ASSIGNED TASK |
Which lines of the entries below run from the one holding "Question the movie was meant to answer" to the one holding "Continued from: Frame 1569, 26.13 min", inclusive? Set down exactly those lines and no others.

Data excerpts
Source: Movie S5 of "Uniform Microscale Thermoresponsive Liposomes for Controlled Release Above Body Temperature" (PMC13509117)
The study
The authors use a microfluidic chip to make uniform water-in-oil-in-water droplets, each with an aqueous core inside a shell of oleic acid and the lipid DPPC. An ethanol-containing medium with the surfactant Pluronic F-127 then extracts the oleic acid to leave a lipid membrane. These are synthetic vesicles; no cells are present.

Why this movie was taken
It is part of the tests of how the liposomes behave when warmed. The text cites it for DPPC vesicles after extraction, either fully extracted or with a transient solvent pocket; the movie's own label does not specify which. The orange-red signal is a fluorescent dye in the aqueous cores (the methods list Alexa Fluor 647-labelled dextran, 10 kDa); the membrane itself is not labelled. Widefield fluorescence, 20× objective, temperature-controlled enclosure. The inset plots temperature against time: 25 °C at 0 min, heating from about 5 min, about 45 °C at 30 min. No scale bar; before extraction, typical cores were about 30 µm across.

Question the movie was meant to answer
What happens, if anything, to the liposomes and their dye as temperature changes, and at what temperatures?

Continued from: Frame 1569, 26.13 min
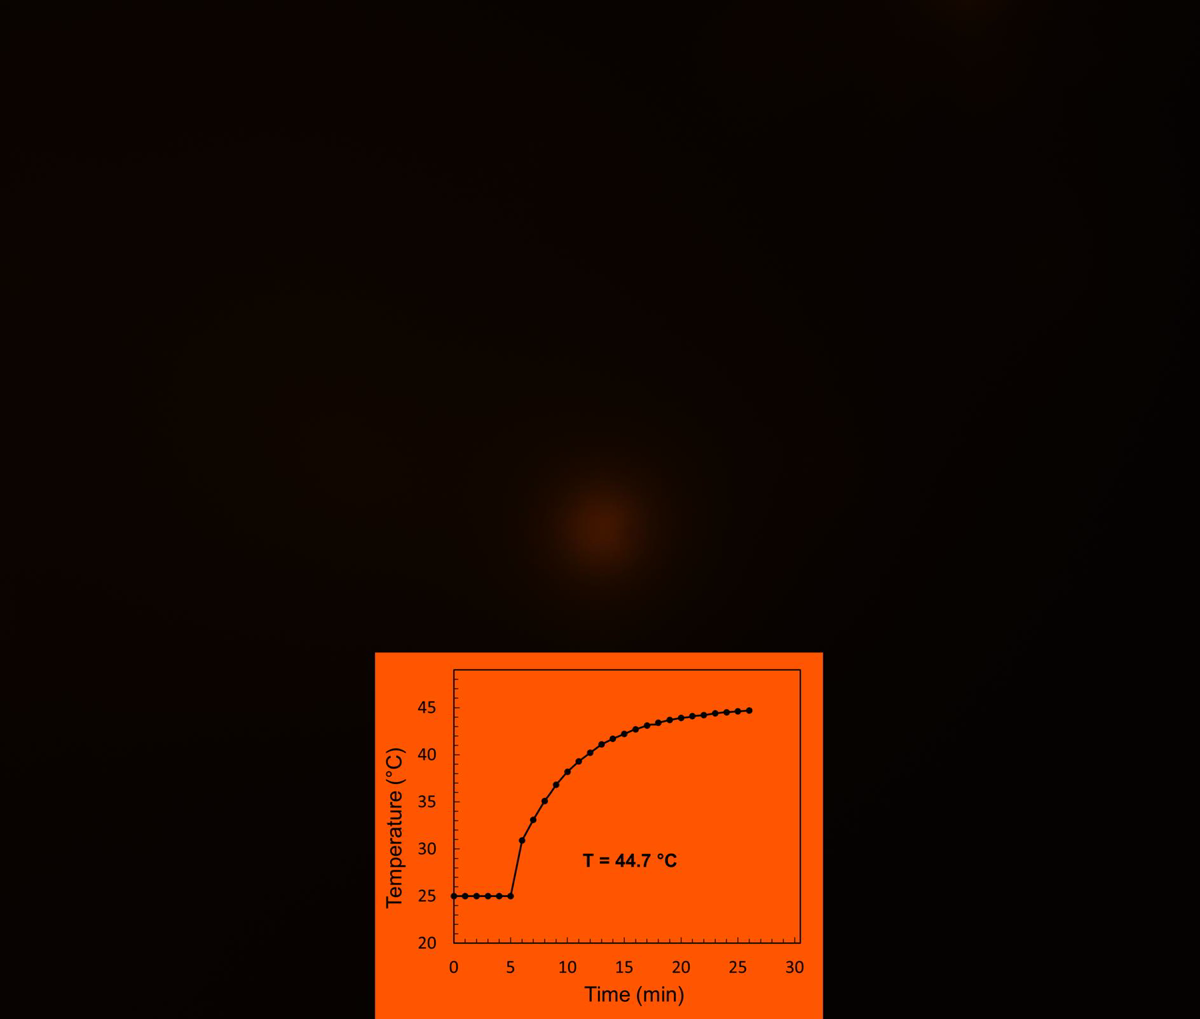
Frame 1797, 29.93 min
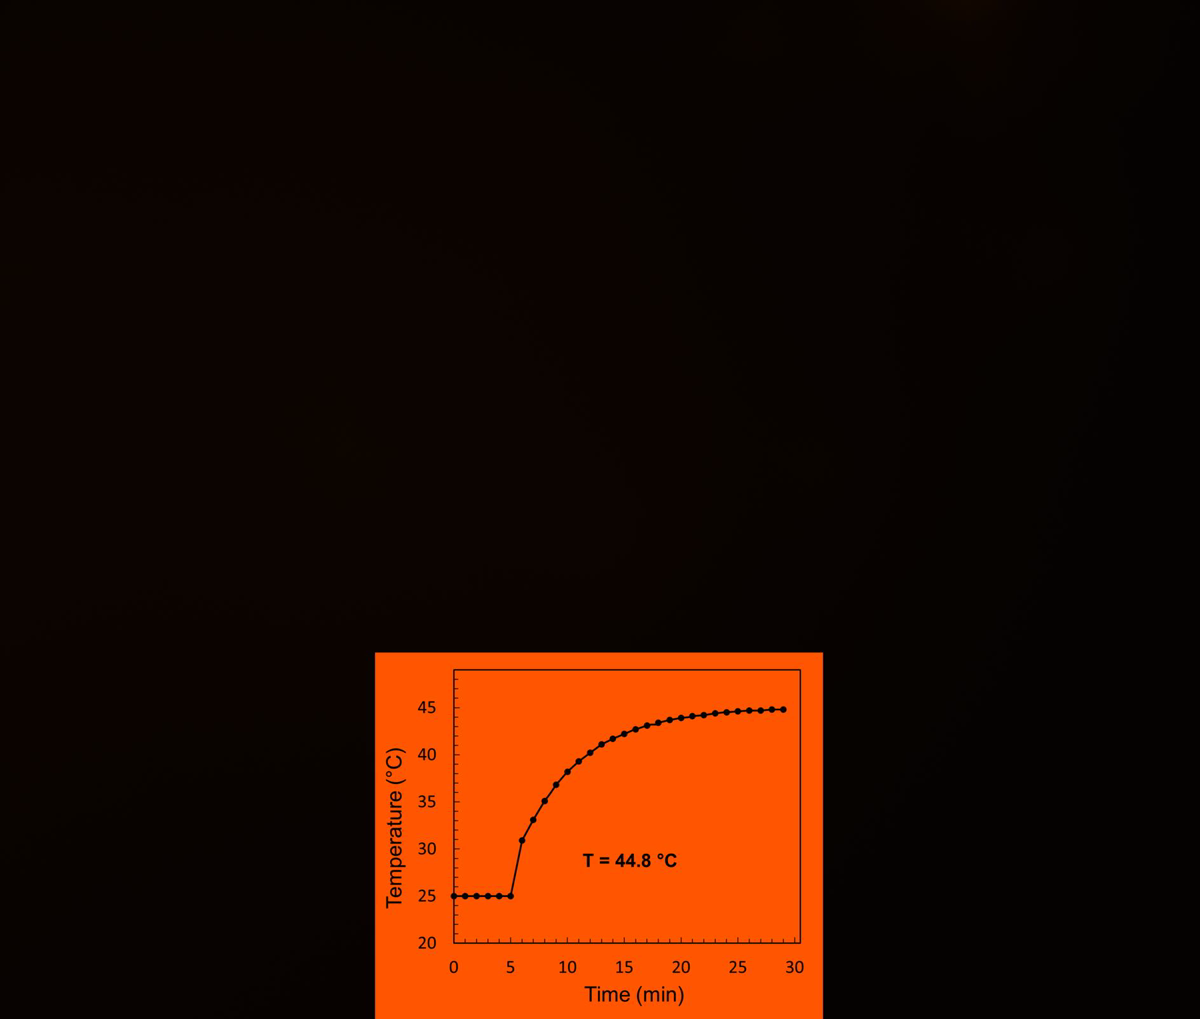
The last vesicle finishes emptying, and none of the seven in view still holds its dye. Its cloud falls to a barely detectable broad glow by 26.77 min and merges into the background by 27.40 min. Over its first 8 s it widens at an apparent 28-30 µm² per second if the cores are 30 µm across, while its peak falls as its area grows, as for dye released almost at once and then diffusing freely, which supports a wide opening or collapse. The weak central glow at 26.77 min could be a little dye briefly held back. No dye-filled core re-forms, but emptied membranes could remain unseen because they are unlabelled.

Nothing further happens to the seven as the reading levels off at 44.8 °C, since no sealed vesicle remains among them to respond. All seven held through the 25 °C baseline, one failed at 35.9 °C and six between about 42.6 and 44.7 °C. Release is thus mostly abrupt and individual, and largely above pure DPPC's melting point. Melting probably makes the membranes easier to open, while residual solvent or defects may set when each fails; neither was seen directly.

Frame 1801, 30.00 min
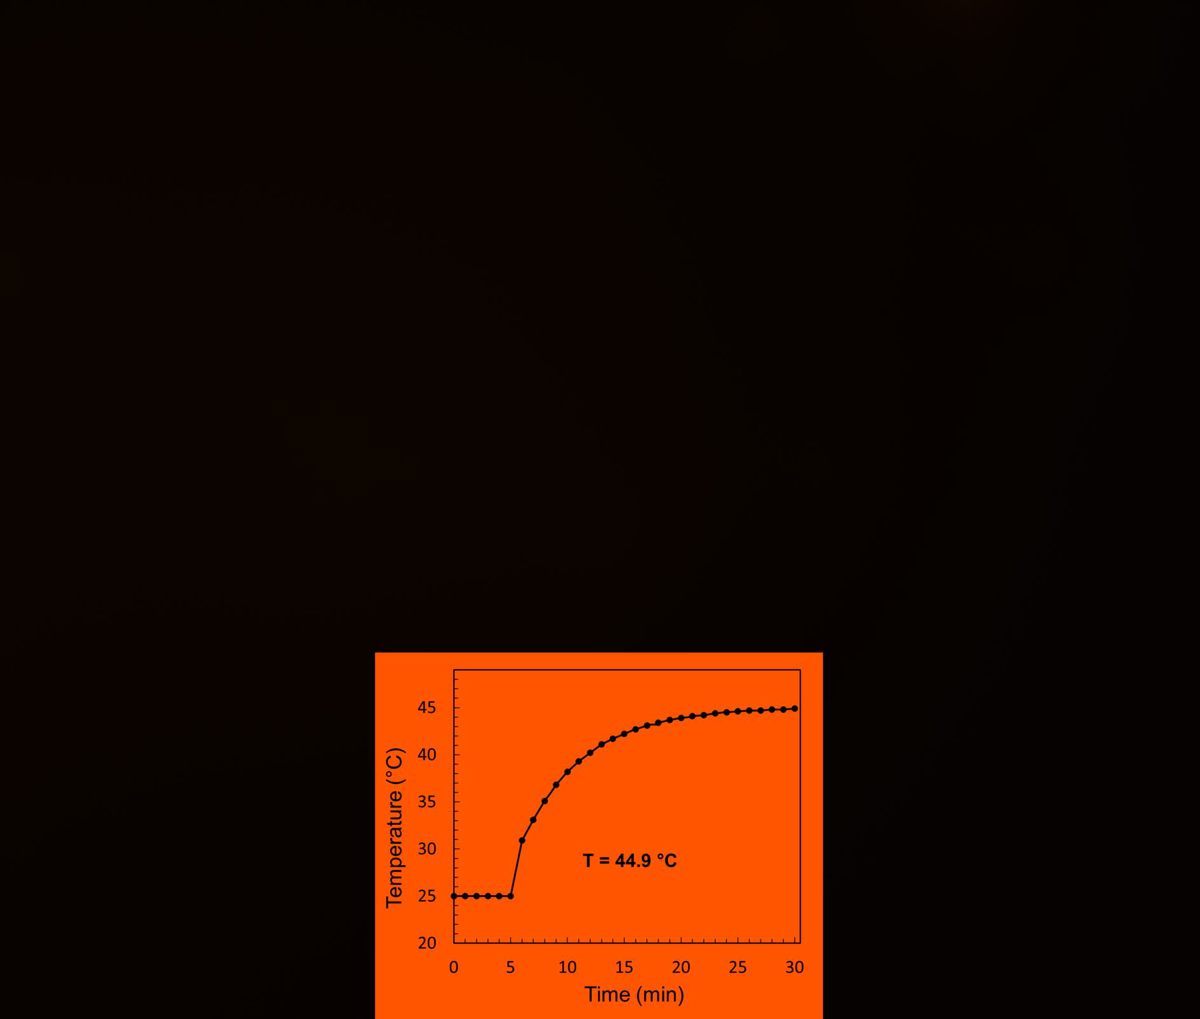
The seven vesicles do not visibly change in these last four seconds: no dye-filled core remains or re-forms among them, and the final reading is 44.9 °C, nearly level with the minute before. The released dextran has spread too thinly to detect. A faint glow at the upper edge of the field is not a late arrival: it has been there since the start, has drifted the way the vesicles did, and has faded gradually to about a third of its early strength without the sudden collapse that marks every rupture. Clouds from opened vesicles vanish in about a minute, so an eighth vesicle just outside the view probably still holds dye, at the same temperature. It cannot be seen whole, so the count applies only to the seven followed here.

The dark field shows that the cargo is lost, not that the lipid is gone. Opened membranes could persist as resealed, empty vesicles or collapsed lipid, unseen without a membrane label. The movie also ends without cooling, so it cannot show whether returning to the gel phase would restore a seal. Holding similar vesicles at about 38 °C and 43 °C, with the membrane labelled, would help separate melting from time and residual solvent.

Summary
Each vesicle is an aqueous core holding dye, presumably the 10 kDa dextran, behind an unlabelled DPPC membrane; core fluorescence therefore reports sealing. All seven vesicles kept their dye through the 25 °C baseline (0-5 min) and warming to about 35 °C (8 min). The uppermost opened at 8.53 min, at 35.9 °C. The other six crossed 41 °C, where pure DPPC melts, without opening wide; one dented briefly at 13.13 min and recovered.

Failures then came singly: 15.80 min (42.6 °C), 17.40 min (43.2 °C), 17.87 min (leftmost, 43.2-43.4 °C), about 20.65 min (44.0 °C), 23.80 min (44.5 °C) and about 26.1 min (44.7 °C). Openings were abrupt and mostly one-sided; some cores contracted around a lasting hole and emptied over a minute, others were gone within seconds. Sealed cores also dimmed together, to about 45% by 26 min, the loss quickening from about 1% to 4-5% of the remaining signal per minute on warming; bleaching or a slow shared leak could explain it. By 27.40 min no filled core remained in view. Probably, melting makes the membrane easier to open, while individual defects or residual solvent help set when it does.

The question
Warming was followed by dye loss from all seven vesicles followed: one at 35.9 °C and six between about 42.6 and 44.7 °C. The movie answers what happens and at which readings clearly, but why only partly. Frames at 0.00 and 5.07 min show the sealed baseline, 15.73 min shows six vesicles intact at 42.2 °C, 20.73 min shows one leaking beside two sealed, and 30.00 min shows none of the seven left. A glow at the field's upper edge persists throughout, so an eighth vesicle outside the view may have stayed filled. Most release follows pure DPPC's melting point, but with delays and one exception close to its rippled-gel transition (35.6 °C; oleic acid lowers both transitions, PMC6214938). There is no constant-temperature or unheated 30-minute control, no membrane label and no cooling, so melting, elapsed time, illumination and residual solvent cannot be separated.

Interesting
1. The resolved leaks above 42 °C opened toward roughly the same side, also the general drift direction, while the far edge advanced; the uppermost vesicle opened nearly the opposite way at 35.9 °C. One core shrank to three quarters of its diameter and leaked for a minute, whereas electrically opened pores in fluid phosphatidylcholine vesicles usually close in about 50 ms (PMC9710609). The film may be retracting into a rim or solvent pocket. The contraction is clear, the cause a guess. Label lipid and oleic acid, then reverse the flow or rotate the chip.

2. Six failures spread over ten minutes within about 2 °C, and the last vesicle stayed closed 13 minutes beyond 41 °C. Failure may be a random, defect-driven event rather than a fixed threshold. Moderately sure, with few vesicles. Measure survival curves for many vesicles held at 38, 43 and 45 °C, varying extraction time and illumination, which would also show whether the shared dimming is bleaching or a slow leak.

3. One vesicle dented at about 41 °C, recovered within about 20 s and held its dye seven more minutes. A shifting solvent pocket, transient slack or a dark object in front could explain it; confidence is low. Fast brightfield or confocal imaging with a membrane label would distinguish these.

EXERCISE ANSWER |
Question the movie was meant to answer
What happens, if anything, to the liposomes and their dye as temperature changes, and at what temperatures?

Continued from: Frame 1569, 26.13 min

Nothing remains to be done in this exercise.